Под щитом красоты - страница 17
Башмачкину, пишет Лурье, Гоголь передал участь, которой он сам избежал, но которой больше всего страшился. «Холодный пот проскакивал на лице моем при мысли, что, может быть, мне доведется погибнуть в пыли, не означив своего имени ни одним прекрасным делом». Его преследовал постоянный страх смешаться «с толпою самодовольной черни» и столь же страстное желание «сделать жизнь свою нужною для блага государства», стать «истинно полезным для человечества». Очень важно, что первые мечты его были вовсе не о литературе: «Неправосудие, величайшее в свете несчастие, более всего разрывало мое сердце. Я поклялся ни одной минуты короткой жизни своей не утерять, не сделав блага», – да, он ненавидел несправедливость не менее, чем Белинский.
«Можно гадать, когда и от кого усвоил нежинский гимназист по прозвищу Таинственный Карла такие мысли. Достоверно одно: с юных лет и до самой смерти он верил в высокое назначение человека – каждого человека, а не только немногих избранных, особо одаренных, заметных»[11], – и оттого-то до конца дней не мог оторвать глаз от тех, кто, даже не подозревая о своем предназначении, может довольствоваться будничными радостями, ничтожными и едва ли даже не постыдными, как два слоеных пирожка, скушанных поручиком Пироговым после секуции. Когда один художник снова и снова пишет о жестокости, а другой – о лжи, это совсем не означает, что один жесток, а другой лжив: ложь глубже всего ранит правдивых, а жестокость – добрых. Поэтому не нужно, пожалуй, обманываться и той аппетитностью, которую под пером Гоголя обретает всякая дребедень: Гоголя повергает в грусть и изумление, что люди могут быть счастливы ею, даже не мечтая о чем-то более высоком. Комическое одушевление побеждается глубокой грустью… скучно на этом свете, господа!
Упоение гоголевскими шедеврами становится все менее и менее безоблачным, когда начинаешь понимать, какая цена за них заплачена – но за иную цену в искусстве можно приобрести только безделушки. Зато на смену безмятежному наслаждению приходит изумление перед трагическим величием человеческого духа, способного испепелить свою телесную оболочку во имя того, что ему представляется истиной: ни Белинский, ни Гоголь не постояли за ценой. Мы, обычные люди, своей умеренностью и прохладцей как-то умудряемся примирять в своей душе противоречивые требования различных правд. Но каждая из них находит своих пророков, которые идут до конца и в одиночку расплачиваются за всех, становясь для нас то образцом, то предостережением.

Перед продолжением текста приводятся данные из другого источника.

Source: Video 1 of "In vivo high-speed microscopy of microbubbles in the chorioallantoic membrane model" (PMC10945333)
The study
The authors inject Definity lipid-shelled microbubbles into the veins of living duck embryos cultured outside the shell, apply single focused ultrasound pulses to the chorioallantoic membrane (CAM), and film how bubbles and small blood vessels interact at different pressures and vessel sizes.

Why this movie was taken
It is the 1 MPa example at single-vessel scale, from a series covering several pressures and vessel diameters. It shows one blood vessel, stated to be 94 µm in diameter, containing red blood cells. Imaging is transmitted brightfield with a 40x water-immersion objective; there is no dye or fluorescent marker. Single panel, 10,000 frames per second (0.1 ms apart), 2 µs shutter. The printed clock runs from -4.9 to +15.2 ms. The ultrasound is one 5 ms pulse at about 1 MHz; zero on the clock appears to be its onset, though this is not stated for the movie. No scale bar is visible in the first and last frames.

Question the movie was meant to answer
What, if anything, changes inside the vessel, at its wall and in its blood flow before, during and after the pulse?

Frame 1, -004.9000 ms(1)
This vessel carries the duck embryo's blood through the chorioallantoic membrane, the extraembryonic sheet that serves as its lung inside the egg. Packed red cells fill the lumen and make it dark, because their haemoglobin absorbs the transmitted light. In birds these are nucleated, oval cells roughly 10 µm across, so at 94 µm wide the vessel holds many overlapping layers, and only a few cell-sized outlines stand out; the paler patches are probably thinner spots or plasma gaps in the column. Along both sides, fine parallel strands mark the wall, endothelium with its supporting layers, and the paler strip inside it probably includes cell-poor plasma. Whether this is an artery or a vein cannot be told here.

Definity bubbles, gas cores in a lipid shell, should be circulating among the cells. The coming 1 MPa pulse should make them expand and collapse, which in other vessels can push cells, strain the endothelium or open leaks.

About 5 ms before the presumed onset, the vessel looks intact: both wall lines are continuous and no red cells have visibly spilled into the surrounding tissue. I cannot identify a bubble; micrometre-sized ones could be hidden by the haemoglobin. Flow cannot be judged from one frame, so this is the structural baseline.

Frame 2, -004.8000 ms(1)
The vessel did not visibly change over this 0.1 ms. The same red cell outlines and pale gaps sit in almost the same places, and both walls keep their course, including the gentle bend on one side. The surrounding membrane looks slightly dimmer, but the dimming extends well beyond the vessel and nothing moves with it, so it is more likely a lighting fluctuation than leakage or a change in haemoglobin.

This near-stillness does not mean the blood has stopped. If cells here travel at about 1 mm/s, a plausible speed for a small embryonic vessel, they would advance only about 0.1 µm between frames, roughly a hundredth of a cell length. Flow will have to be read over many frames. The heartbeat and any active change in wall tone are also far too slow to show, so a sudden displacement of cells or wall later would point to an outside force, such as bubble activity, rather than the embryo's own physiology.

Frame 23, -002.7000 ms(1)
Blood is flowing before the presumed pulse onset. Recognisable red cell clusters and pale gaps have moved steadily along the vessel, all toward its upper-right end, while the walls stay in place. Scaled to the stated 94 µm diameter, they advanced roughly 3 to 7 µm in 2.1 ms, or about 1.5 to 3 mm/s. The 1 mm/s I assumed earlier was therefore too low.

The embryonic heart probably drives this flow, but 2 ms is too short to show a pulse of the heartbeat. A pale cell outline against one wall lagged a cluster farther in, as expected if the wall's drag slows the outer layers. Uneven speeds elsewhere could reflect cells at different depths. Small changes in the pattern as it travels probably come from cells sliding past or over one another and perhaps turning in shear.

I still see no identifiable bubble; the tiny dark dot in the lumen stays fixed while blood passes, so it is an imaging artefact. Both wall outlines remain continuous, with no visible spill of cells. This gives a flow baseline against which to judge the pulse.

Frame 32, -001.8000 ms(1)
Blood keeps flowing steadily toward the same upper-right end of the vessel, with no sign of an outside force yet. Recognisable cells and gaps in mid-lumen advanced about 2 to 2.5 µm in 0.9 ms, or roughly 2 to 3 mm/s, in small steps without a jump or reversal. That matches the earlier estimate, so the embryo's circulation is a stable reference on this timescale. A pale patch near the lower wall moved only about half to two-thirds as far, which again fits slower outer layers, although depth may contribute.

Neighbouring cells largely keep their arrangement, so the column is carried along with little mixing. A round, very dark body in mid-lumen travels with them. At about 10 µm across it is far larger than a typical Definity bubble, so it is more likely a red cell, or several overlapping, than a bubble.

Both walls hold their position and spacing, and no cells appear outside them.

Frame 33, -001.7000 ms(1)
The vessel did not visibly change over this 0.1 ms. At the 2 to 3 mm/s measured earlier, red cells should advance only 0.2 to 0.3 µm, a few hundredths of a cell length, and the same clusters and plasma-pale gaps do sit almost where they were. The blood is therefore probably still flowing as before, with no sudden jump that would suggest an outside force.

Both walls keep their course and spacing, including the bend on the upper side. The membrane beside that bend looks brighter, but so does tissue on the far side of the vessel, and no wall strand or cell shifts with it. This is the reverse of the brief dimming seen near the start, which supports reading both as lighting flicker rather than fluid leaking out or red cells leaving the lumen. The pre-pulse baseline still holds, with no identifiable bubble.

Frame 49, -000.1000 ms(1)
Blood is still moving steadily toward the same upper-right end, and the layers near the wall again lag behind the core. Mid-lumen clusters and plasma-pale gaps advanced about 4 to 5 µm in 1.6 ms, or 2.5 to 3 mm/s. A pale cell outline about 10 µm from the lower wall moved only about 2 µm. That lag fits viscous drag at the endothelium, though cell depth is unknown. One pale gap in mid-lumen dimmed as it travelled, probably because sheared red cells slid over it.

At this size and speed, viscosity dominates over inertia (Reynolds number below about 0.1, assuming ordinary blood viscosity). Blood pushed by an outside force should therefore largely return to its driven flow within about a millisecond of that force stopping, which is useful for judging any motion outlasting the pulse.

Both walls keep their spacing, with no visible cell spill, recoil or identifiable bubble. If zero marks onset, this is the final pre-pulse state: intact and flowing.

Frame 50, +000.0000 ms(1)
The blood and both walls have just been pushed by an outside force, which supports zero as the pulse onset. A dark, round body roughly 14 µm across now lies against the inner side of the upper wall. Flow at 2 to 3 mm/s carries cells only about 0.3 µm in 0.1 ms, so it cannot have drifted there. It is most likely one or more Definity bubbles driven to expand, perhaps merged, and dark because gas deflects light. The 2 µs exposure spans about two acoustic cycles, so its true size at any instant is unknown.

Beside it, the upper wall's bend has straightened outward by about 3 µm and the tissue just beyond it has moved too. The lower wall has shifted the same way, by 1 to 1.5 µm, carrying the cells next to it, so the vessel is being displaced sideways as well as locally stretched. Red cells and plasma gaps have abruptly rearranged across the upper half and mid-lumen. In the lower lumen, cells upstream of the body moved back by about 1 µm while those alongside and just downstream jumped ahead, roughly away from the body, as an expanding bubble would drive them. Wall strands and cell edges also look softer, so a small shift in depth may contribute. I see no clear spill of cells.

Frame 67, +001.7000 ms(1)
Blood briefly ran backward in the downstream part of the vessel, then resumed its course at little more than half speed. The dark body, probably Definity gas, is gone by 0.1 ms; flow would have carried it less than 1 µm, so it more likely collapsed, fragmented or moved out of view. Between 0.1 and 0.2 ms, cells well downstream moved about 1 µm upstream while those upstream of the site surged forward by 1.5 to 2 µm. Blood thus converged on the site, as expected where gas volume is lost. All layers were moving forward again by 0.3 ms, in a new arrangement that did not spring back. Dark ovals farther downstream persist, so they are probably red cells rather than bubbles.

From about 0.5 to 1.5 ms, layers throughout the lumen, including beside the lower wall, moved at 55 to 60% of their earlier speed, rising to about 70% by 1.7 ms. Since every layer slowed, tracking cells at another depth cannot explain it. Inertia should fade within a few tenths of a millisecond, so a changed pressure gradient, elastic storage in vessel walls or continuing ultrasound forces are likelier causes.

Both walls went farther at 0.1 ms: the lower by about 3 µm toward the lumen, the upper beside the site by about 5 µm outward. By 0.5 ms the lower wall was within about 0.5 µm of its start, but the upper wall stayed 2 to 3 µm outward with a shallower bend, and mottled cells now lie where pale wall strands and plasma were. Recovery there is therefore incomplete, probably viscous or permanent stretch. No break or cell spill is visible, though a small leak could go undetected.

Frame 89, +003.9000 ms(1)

«Изучив устав подробнее, Гоголь начал его придерживаться и, по-видимому, старался сделать более, нежели предписано уставом… Ходил в церковь, молился весьма много и необыкновенно тепло, от пищи воздерживался до чрезмерности: за обедом употреблял только несколько ложек овсяного супа на воде или капустного рассола».
«В четверг явился Гоголь в церковь еще до заутрени и исповедался. Перед принятием св. даров, за обеднею, пал ниц и много плакал. Был уже слаб и почти шатался».
Так приближался к своему последнему часу тот, кого даже самые близкие люди столько раз именовали Тартюфом – «двуличным человеком, играющим комедию даже в том, что есть святейшего человеку». Интересно, с каким чувством перечитывали они его ошельмованную книгу: «Я люблю добро, я ищу его и сгораю им»?
Приезжая в Москву, я всегда отправляюсь на Никитский бульвар к дому Талызина, в котором Гоголь окончательно свел себя в могилу, предварительно сжегши второй том «Мертвых душ», где должно было предстать несметное богатство русского духа. «Долго огонь не мог пробраться сквозь толстые слои бумаги, но, наконец, вспыхнул, и все погибло. Рассказывают, что Гоголь долго сидел неподвижно и наконец проговорил: «Негарно мы зробили, недобре дило». Это было сказано мальчику, бывшему ему камердинером». Здесь, как и всюду, свидетельства современников чуточку расходятся, но разница невелика: просто сидел он задумавшись, а потом заплакал или сначала перекрестил мальчика и лег на диван, а заплакал лишь после.